两个人一前一后在黑暗中缓步前进,阿蔚一手牵着郦贞娘,另一手拿着容溆送他的匕首,始终处于警戒状态。

这般探路实在是困难,且郦贞娘穿的还是层层叠叠的长裙,没走几步便险些绊倒。

“要是有火折子就好了……”她小声嘟囔道。

“哎呦!”话音刚落,阿蔚忽然停在了半路,后头的郦贞娘随之猛地撞在了她身后的包袱上。

“你这包袱里装了石头吗?”她捂着胸口抱怨道。

“嗯,是石头。”阿蔚点了点头,又说道:“我险些将它给忘了。”

她说着便将背上的包袱卸了下来,又“咚”地一声把它放在了地上。

这东西是有多沉?听到那包袱沉重的落地声,郦贞娘不禁暗暗想道。

“还好是石匣……”阿蔚摸了半天才解开包袱,又费了老大力,总算是把里面的匣子给打开了,之后便开始一样一样地往外掏东西。

郦贞娘还是什么也看不见,只能在一旁听着她忙活。

过了好一阵儿,随着火石发出的“噼啪”声,她终于看清了眼前的景象。

一簇小小的火苗颤巍巍地燃着,阿蔚正举着火把看向四周,她身前躺着个不大不小的石匣子,两旁满是杂七杂八的物件。

“郦姑娘,你来帮我拿一下。”阿蔚很快探查完了四周,她将火把递了过去,自己则收拾起了这一摊杂物。
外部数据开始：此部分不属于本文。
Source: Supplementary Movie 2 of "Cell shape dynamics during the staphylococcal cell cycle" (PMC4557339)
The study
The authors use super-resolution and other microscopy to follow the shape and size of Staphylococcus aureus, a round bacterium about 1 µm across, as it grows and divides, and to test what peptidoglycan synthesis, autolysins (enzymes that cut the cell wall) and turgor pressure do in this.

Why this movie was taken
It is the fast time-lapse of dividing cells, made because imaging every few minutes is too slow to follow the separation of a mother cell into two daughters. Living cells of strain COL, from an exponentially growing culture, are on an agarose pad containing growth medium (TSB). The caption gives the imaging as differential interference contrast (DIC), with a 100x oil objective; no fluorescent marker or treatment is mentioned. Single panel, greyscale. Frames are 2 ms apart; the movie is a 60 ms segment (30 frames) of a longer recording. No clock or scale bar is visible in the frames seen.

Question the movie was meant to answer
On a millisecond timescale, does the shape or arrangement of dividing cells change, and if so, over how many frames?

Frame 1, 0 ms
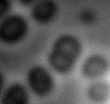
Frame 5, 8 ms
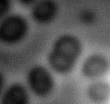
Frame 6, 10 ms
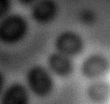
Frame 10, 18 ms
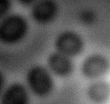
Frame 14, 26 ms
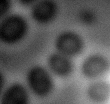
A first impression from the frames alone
The side already indented before the pop seems to stay as the hinge, while the smooth side gapes. Seen: in frames 1-5 only one end of the septal band carries a shallow notch and the opposite outline is almost straight. From frame 6 the wider cleft is on the formerly straight side, and the daughters remain closest toward the notched side. One might have expected the notched side to open first and widest. Inference: the notch may mark a rim that had already partly split or relaxed, so the remaining stress sat in the smooth wall and that wall tore. Alternatively, the notch may be a local wall feature that resists tearing. If this recurs, a visible notch would predict the hinge position rather than the tear position. Projection, cell tilt and directional DIC contrast could also produce the asymmetry.

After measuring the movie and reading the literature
Dividing staph cell opens opposite its deeper dent
In the two splitting bacteria where it could be judged (one measured in this movie, one seen by eye in a figure of the same paper), the daughters stayed closest on the side where the mother was already more dented and swung open on the other, but two cells cannot show that the dent predicts the hinge.

The decisive test, scoring dent side against hinge side over many splits, cannot be run: only one of the paper's ten fast events is supplied.

A Staphylococcus aureus mother cell with a finished septum pops into two daughters in one 2 ms step. The first reader saw a dent on one side beforehand and the wider gape on the other.

The gape is real in this one cell. At usable outline thresholds the lower-right cleft is deeper in 23 to 25 of 25 frames. Three thresholds disagree, two where the outline merges with a dark neighbour and one low cut. The daughters' long axes, at 5-9 and 42-49 degrees against 24 for the old septum, show that they turned in opposite directions into a V. The hinge itself is not resolved; the bridge is broad and almost central.

The dent is weaker than described. Both septal ends are indented, about 0.65 pixel at upper-left and 0.25-0.42 at lower-right. The difference beats camera noise, 0 of 200 simulations, and simple gradient, shading and offset models do not reproduce it. Yet it is about 10-20 nm, below resolution; tilt was not modelled, and a check on other cells was inconclusive.

Does it recur? Movie 1 has two splits, but a sister hides one septal end in each. In the source paper's Fig. 3b, an isolated cell with labelled wall has a kink at the upper-right septal end. Three minutes later the old-wall edges lie about half as far apart there as on the opposite side. That is the same pairing without DIC shading, judged by eye. The Fig. 3d cell has no clear dent and cannot be scored. So 2 of 2 scoreable cells agree, which chance gives one time in four.

Neighbours may matter too. The dark lower-left cell was pushed about 0.4 pixel by the pop, and the Movie 1 and Fig. 3d splits open towards adjoining cells.

Hinged, one-sided separation is already known, and the nearest opened paper calls the hinge randomly positioned. Dents or breaks in the outer wall of wild-type cells with closed septa are known as well. What is left as new is only the coincidence of dent and hinge. The source paper shows it in two figures without reporting it, and the primary Science paper could not be opened.

I conclude that this is ordinary hinged popping, with a dent-hinge match worth counting but not shown to be a rule. Its cause is untested.

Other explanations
The rivals overlap, so the figures do not add to one.
1) Optics, tilt or focus makes the dent difference in this movie (about 0.3). For: it is below resolution; the background is 116 vs 138 at the two septal ends; rims are mostly darker to the upper-left in the three cells sampled; the left septal end is darker before the split, 0.40 vs 0.53. Against: flattening does not remove it; a symmetric model under the movie's background gives 0.06-0.11 px; directional shading at most 0.06 px, and in the direction that darkens the upper-left it gives no excess on the left; noise 0 of 200; Fig. 3b agrees without DIC. Out-of-plane tilt not modelled.
2) The dent is a partly split, relaxed rim and the rest tears (about 0.12). For: outer-wall invagination or breakage occurs in wild-type cells with complete septa; the wall label looks dimmer at the Fig. 3b dent, though it is also dim at the shallower opposite dent. Against: an existing split would be expected to start the tear. No perforation is resolved.
3) The dent is a wall feature that resists tearing (about 0.08). Untested.
4) A neighbour or surface adhesion sets the opening side (about 0.15). For: the dark lower-left cell shifted 0.23 px down and 0.30 px left across the pop, against at most 0.12 px per axis later, so it was pushed; four other cells shifted at most 0.16 px per axis. Both Movie 1 splits open towards a sister and the Fig. 3d split opens towards neighbours. Against: the Fig. 3b cell has no neighbour in its panel; here the V opens away from the pushed cell's side.

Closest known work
Nearest opened: PMC4999543 (passages): in S. aureus and other fast-splitting bacteria, perforations in the peripheral ring precede its asymmetric resolution, leaving a hinge it calls randomly positioned. Same: one-sided tear and hinge. Left as new: only that the pre-split dent side and hinge side coincide, in 2 of 2 scoreable cells.
PMC4864021 (Zhou 2015 Science, primary report): tried, not in the open collection, known only as cited; it may already score this.
PMC6760813 (opened): invagination or breakage of the outer wall in wild-type cells with complete septa; no hinge link in the passages read.
PMC12607732 (opened): stress falls at the equator and may trigger hydrolases; no side asymmetry in the passages read.
PMC5821461 (opened): cracks form at the outer surface before popping.
PMC12203958 (opened): review, fast splitting only.
PMC4557339 (source, opened).

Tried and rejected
Raw contours are distorted by uneven background, so flattened ones were used. Thresholds that failed or reversed are listed in the observation. A lower-daughter fit at 0.75 failed, so fits were repeated at 0.5-0.7 using the outer arcs only. A check crashed and was rerun as a check. Dent control on other cells: inconclusive. Movie 1 as a replicate: one septal end hidden. Figure files are not in the sandbox, so Fig. 3b could only be judged by eye. In an earlier draft I wrote that directional shading gives at most 0.05 px (it is up to 0.06), that neighbours were not measured, and that the match was one event only; corrected here. Literature searches beyond the known papers gave nothing relevant.

乍将火把拿在手里,郦贞娘只觉浑身暖和极了,她不禁又往阿蔚那边靠近了些,也正好看清了那一堆物件的真面目。

针线、布头、绣鞋……牌位?

看着阿蔚一样样地将杂七杂八的物件收拢进匣子,她心里纳闷极了,也不知这小匣子怎么装得下这么多东西。

最后要装的东西是一摞薄薄的册子,她顺着阿蔚的手瞧过去,一时竟有些发愣。

最上头的那一册,她认得。

“你是鲛人?”她鬼使神差地将心中念头脱口而出。